Percy and the Gavankar residence
Going to the glade
yellowed grass
Percy and Harshu
Percy clicking the sunset
Wednesday, December 09, 2009
To Matheran (part II) : The broom seller and the cold drink stall
The broom seller
This woman was carrying that huge load of brooms on her head and a child in a sling. Her older kid walked alongside. They both were bare feet. The train track is treacherous on the feet - even with shoes on - with all the stones. She stopped by the cold drink stall for a rest. I guess buying a cold drink was out of question, but the company of people was better than sitting alone. Such is Irony. Such is life.
We have had limbu or kokum sherbat at this stall for a few years now. He had started with just a table in a clearing next to the tracks. Slowly the place has transformed into a nice clean joint where people rest. The journey from Dasturi to the market takes about 45 minutes of pleasant walking. One can follow the road or one can hop onto the tracks and follow them from Aman Lodge station. Just before the stall, the track passes near the edge of the valley and you have a fantastic view of Garbett point.

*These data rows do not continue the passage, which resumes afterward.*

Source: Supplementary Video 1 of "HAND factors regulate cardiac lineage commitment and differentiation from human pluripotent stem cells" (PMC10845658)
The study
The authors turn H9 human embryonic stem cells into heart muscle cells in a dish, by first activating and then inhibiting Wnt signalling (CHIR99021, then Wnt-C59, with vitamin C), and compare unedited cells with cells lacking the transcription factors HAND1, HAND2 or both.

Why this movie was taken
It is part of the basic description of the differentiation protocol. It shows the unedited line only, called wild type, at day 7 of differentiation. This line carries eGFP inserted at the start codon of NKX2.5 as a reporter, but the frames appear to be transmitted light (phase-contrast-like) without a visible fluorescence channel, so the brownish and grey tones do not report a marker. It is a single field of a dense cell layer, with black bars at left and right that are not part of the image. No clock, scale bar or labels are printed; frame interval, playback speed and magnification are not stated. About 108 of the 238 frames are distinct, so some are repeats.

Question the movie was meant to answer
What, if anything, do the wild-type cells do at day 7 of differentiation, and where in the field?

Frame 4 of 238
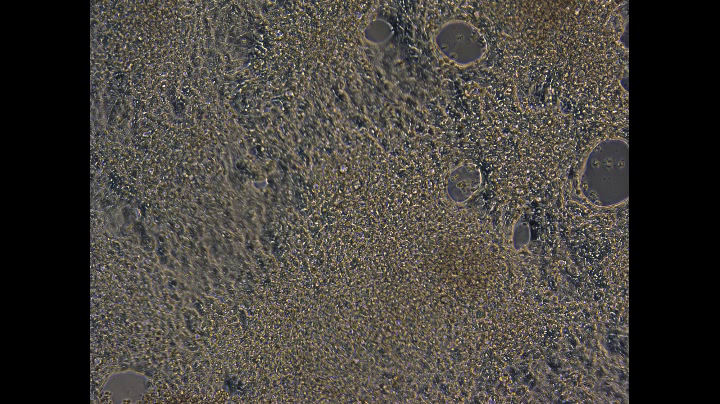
These human embryonic stem cells have become a crowded, nearly continuous tissue a week after being steered toward heart muscle, the stage at which this movie asks whether they have begun to work as muscle. In the protocol, CHIR99021 switches Wnt signalling on to push cells into mesoderm, then Wnt-C59 blocks Wnt secretion so that cardiac progenitors can form. In a comparable human protocol, contracting areas were already seen at day 7 (PMC6831300). In young cardiomyocytes, membrane currents and calcium cycling trigger each action potential, calcium drives actin-myosin shortening, and gap junctions pass the excitation to neighbours. This unedited line, with HAND1 and HAND2 intact, sets the baseline for the knockouts.

Here the cells are packed so tightly that most individual borders are lost, and denser, darker patches suggest crowded or piled-up cells. The sheet is interrupted by rounded, smooth-rimmed gaps, some holding a few small round cells or debris; such rims probably reflect tension in the cohesive layer around cell-free openings. Cells in the left half look smeared along one direction while those elsewhere are crisp, so that part of the sheet is probably moving during the exposure rather than being a different tissue. A single frame cannot show contraction, and transmitted light does not reveal NKX2.5, so cardiac identity is not yet shown; rhythmic displacement of the gap edges would be the telling sign.

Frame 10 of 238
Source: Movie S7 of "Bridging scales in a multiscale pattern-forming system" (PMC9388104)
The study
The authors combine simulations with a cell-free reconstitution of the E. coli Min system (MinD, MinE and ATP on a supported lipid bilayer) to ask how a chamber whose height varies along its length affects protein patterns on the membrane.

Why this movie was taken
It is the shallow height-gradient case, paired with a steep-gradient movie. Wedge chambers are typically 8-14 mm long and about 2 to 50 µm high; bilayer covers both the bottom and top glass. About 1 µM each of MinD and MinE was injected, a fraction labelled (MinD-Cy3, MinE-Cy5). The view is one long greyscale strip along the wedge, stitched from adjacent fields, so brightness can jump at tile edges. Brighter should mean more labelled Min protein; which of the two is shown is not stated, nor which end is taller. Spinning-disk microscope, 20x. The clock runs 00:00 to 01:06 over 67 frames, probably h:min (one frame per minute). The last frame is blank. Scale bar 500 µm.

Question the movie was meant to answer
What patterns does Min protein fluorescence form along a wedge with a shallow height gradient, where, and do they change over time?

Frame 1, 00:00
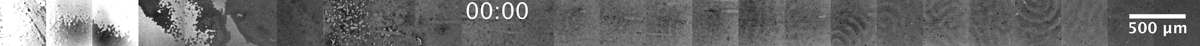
The Min system is a reaction-diffusion oscillator that, in living E. coli, keeps division at mid-cell. MinD binds ATP, dimerises and inserts into the membrane, where it recruits more MinD and also MinE. MinE then triggers MinD's ATPase, releasing both proteins, and MinD must exchange ADP for ATP in solution before it can rebind. Here purified proteins do this between two bilayer-coated glass surfaces. Chamber height sets how much soluble protein each patch of membrane can draw on, and how readily the two membranes communicate by diffusion through the solution. The gently sloping wedge therefore asks which pattern each local height selects.

Only one end of the roughly 10 mm strip is clearly organised as recording starts. Toward the end opposite the scale bar (the domain-bearing end), bright and dark domains meet at ragged, finger-like borders tens of micrometres across, with a speckled patch further in, as expected if MinD is binding cooperatively from many local seeds. Bilayer defects or incomplete filling could look similar; whether they change will help decide. The middle is almost even. Toward the scale-bar end, faint curved bands about 80–95 µm apart resemble waves, but they are probably a fixed imprint of background correction and not membrane-bound protein. Brightness alone does not reveal which end is taller.

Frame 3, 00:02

After the 26th July 2005 rains much of this side was washed away and the tracks had hung in empty air. I had crossed them in the night in the following November without knowing about the landslides. It had been scary to see them in the daylight when we were returning. Now the tracks have been restored and also the train service. But all along the tracks at regular intervals they have put up advertising poles which are very ugly and are an eyesore. But I guess it was an attempt to collect money for the tracks as well as for the village.
The cold drink stall at "Stop and Rest Point"
To Matheran (part I)
Break of dawn, Goregaon.
So we were on our way to Matheran again. After more than a year. Batata, me and Percy. We left at 6:30 in the morning, only half an hour later than planned. It was one of those rare occasions when I get to see a day break in the city.
The ride to Panvel was uneventful and pleasant. Batata was waiting for us at Shri Datta Snacks. We waited among the hordes of weekend travelers for our chance at one of the few tables to eat. The missal here is hot and spicy. Tea after the missal is like liquid chili on the tongue.
We left, making way for Chowk fata and then further on to Karjat. The road is in bad shape now. We took a short contemplation break at the base of the Matheran ghats where the roads forks. The ghat climb is exciting and refreshing. As we go up and up the surrounding countryside unfolds magically. The air develops a nip and you can smell the forest and its wildflowers. At Dasturi while parking Batata met with one of the employees of their school - the same dude we had shamelessly gotten our dinner from in the past. Because of him we could take advantage of the exemption of tourist tax and parking fees for people who have houses there.
There were lots of people on the way, this being Sunday morning. We had a chitter chatter walk to the market.
Pylons and Mudflats on the Thane creek.